■ Exercise requirements: The answer should hold every line of the listing, unchanged and free of images.

■ Given records:
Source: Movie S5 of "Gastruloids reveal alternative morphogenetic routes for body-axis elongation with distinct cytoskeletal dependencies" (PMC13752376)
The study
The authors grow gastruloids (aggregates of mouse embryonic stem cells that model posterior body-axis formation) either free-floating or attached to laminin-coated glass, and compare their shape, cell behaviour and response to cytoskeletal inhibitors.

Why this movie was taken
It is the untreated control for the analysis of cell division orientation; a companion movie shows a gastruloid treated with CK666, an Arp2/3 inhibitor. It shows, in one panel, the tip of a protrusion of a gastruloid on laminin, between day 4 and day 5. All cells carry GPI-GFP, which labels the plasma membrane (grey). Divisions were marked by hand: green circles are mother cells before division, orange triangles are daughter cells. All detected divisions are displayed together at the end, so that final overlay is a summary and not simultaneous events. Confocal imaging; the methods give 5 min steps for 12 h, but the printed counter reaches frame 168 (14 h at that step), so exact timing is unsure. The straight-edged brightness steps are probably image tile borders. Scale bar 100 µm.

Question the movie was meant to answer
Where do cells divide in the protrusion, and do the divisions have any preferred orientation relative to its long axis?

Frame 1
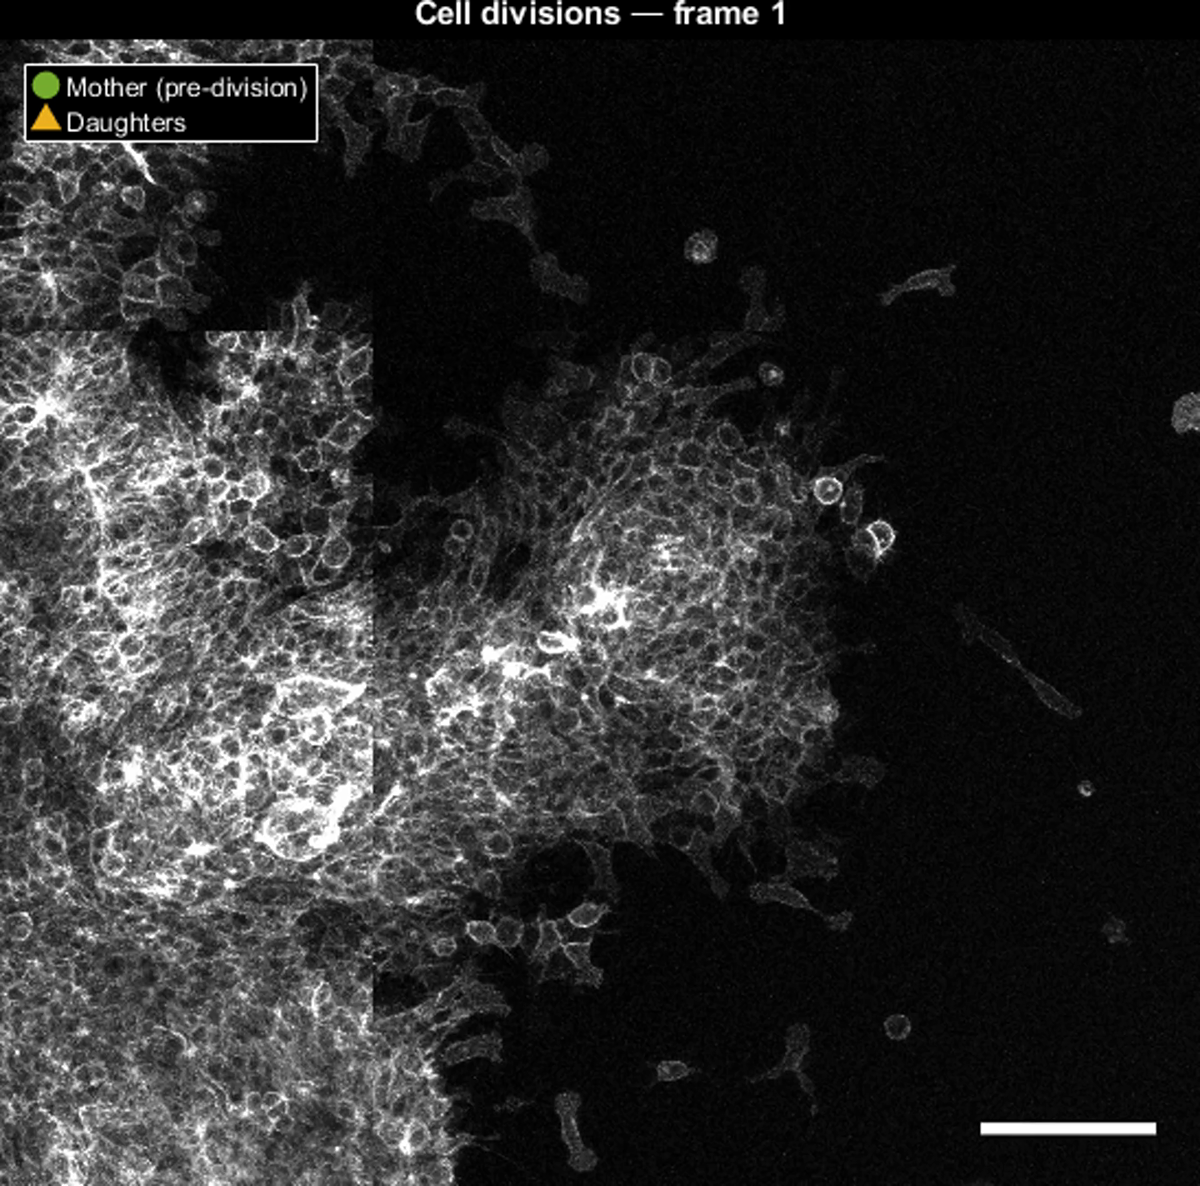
The gastruloid, an aggregate of mouse embryonic stem cells that models formation of the posterior body axis, has already pushed a blunt protrusion out over the laminin. Its tip is a crowded dome roughly 250 µm across, joined to the larger cell mass behind. GPI-GFP in the plasma membrane outlines small, tightly packed cells that remain in contact with their neighbours. At the flanks, cells spread onto the laminin with tapered extensions, and some sit alone, elongated and detached; these are probably migratory, mesenchymal-like cells, though no fate marker shows this. The intense membrane signal along the middle of the protrusion could be overlapping membranes or GPI-rich apical surfaces.

Such a tissue can lengthen by migration, cell rearrangement or growth. Division adds cells, but in other tissues it also elongates the axis directly when spindles align and daughters separate along it. Cell shape, tension and cortical cues commonly set that alignment, so the experiment asks where divisions occur and whether they favour the long axis; this untreated gastruloid is the baseline for Arp2/3 inhibition.

No division is marked yet. Several cells are round, as in mitosis, but the isolated round ones could equally be poorly attached or dying, so shape alone does not identify mothers.

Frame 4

■ Task response:
Source: Movie S5 of "Gastruloids reveal alternative morphogenetic routes for body-axis elongation with distinct cytoskeletal dependencies" (PMC13752376)
The study
The authors grow gastruloids (aggregates of mouse embryonic stem cells that model posterior body-axis formation) either free-floating or attached to laminin-coated glass, and compare their shape, cell behaviour and response to cytoskeletal inhibitors.

Why this movie was taken
It is the untreated control for the analysis of cell division orientation; a companion movie shows a gastruloid treated with CK666, an Arp2/3 inhibitor. It shows, in one panel, the tip of a protrusion of a gastruloid on laminin, between day 4 and day 5. All cells carry GPI-GFP, which labels the plasma membrane (grey). Divisions were marked by hand: green circles are mother cells before division, orange triangles are daughter cells. All detected divisions are displayed together at the end, so that final overlay is a summary and not simultaneous events. Confocal imaging; the methods give 5 min steps for 12 h, but the printed counter reaches frame 168 (14 h at that step), so exact timing is unsure. The straight-edged brightness steps are probably image tile borders. Scale bar 100 µm.

Question the movie was meant to answer
Where do cells divide in the protrusion, and do the divisions have any preferred orientation relative to its long axis?

Frame 1
The gastruloid, an aggregate of mouse embryonic stem cells that models formation of the posterior body axis, has already pushed a blunt protrusion out over the laminin. Its tip is a crowded dome roughly 250 µm across, joined to the larger cell mass behind. GPI-GFP in the plasma membrane outlines small, tightly packed cells that remain in contact with their neighbours. At the flanks, cells spread onto the laminin with tapered extensions, and some sit alone, elongated and detached; these are probably migratory, mesenchymal-like cells, though no fate marker shows this. The intense membrane signal along the middle of the protrusion could be overlapping membranes or GPI-rich apical surfaces.

Such a tissue can lengthen by migration, cell rearrangement or growth. Division adds cells, but in other tissues it also elongates the axis directly when spindles align and daughters separate along it. Cell shape, tension and cortical cues commonly set that alignment, so the experiment asks where divisions occur and whether they favour the long axis; this untreated gastruloid is the baseline for Arp2/3 inhibition.

No division is marked yet. Several cells are round, as in mitosis, but the isolated round ones could equally be poorly attached or dying, so shape alone does not identify mothers.

Frame 4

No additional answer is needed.